§ **Task objective**
While copying the entries exactly, leave out each picture they contain.

§ **Information**
= = = = = = =

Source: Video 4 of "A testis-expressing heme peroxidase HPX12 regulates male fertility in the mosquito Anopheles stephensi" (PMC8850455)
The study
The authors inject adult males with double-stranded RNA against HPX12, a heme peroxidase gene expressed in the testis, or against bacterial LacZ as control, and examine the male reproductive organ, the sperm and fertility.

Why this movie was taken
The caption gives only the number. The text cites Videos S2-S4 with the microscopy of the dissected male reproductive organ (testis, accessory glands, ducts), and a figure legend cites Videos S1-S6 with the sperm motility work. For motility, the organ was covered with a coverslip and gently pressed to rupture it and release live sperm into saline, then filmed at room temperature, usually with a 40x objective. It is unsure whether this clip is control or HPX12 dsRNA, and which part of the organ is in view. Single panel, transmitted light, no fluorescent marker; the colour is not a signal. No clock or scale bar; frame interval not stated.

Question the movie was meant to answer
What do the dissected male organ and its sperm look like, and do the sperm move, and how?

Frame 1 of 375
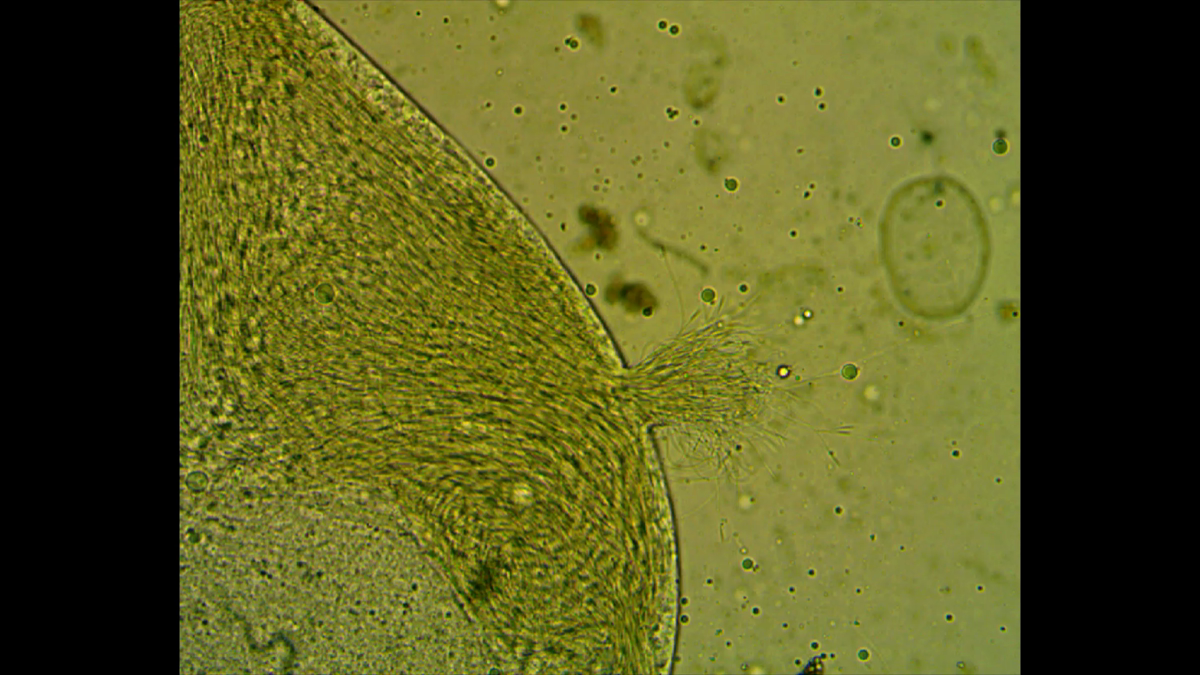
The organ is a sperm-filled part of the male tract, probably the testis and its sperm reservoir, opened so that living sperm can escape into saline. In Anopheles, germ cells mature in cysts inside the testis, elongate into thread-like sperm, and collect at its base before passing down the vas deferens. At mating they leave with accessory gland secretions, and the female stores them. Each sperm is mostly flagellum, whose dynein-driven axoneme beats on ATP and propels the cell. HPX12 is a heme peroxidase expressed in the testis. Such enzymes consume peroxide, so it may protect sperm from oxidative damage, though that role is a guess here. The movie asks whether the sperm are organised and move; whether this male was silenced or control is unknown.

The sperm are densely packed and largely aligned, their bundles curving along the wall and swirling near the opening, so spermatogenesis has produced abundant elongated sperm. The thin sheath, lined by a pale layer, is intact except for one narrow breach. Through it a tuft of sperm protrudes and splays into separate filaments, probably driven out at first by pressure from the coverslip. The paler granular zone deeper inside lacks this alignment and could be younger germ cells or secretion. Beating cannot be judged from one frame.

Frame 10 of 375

= = = = = = =

§ **Task solution**
Source: Video 4 of "A testis-expressing heme peroxidase HPX12 regulates male fertility in the mosquito Anopheles stephensi" (PMC8850455)
The study
The authors inject adult males with double-stranded RNA against HPX12, a heme peroxidase gene expressed in the testis, or against bacterial LacZ as control, and examine the male reproductive organ, the sperm and fertility.

Why this movie was taken
The caption gives only the number. The text cites Videos S2-S4 with the microscopy of the dissected male reproductive organ (testis, accessory glands, ducts), and a figure legend cites Videos S1-S6 with the sperm motility work. For motility, the organ was covered with a coverslip and gently pressed to rupture it and release live sperm into saline, then filmed at room temperature, usually with a 40x objective. It is unsure whether this clip is control or HPX12 dsRNA, and which part of the organ is in view. Single panel, transmitted light, no fluorescent marker; the colour is not a signal. No clock or scale bar; frame interval not stated.

Question the movie was meant to answer
What do the dissected male organ and its sperm look like, and do the sperm move, and how?

Frame 1 of 375
The organ is a sperm-filled part of the male tract, probably the testis and its sperm reservoir, opened so that living sperm can escape into saline. In Anopheles, germ cells mature in cysts inside the testis, elongate into thread-like sperm, and collect at its base before passing down the vas deferens. At mating they leave with accessory gland secretions, and the female stores them. Each sperm is mostly flagellum, whose dynein-driven axoneme beats on ATP and propels the cell. HPX12 is a heme peroxidase expressed in the testis. Such enzymes consume peroxide, so it may protect sperm from oxidative damage, though that role is a guess here. The movie asks whether the sperm are organised and move; whether this male was silenced or control is unknown.

The sperm are densely packed and largely aligned, their bundles curving along the wall and swirling near the opening, so spermatogenesis has produced abundant elongated sperm. The thin sheath, lined by a pale layer, is intact except for one narrow breach. Through it a tuft of sperm protrudes and splays into separate filaments, probably driven out at first by pressure from the coverslip. The paler granular zone deeper inside lacks this alignment and could be younger germ cells or secretion. Beating cannot be judged from one frame.

Frame 10 of 375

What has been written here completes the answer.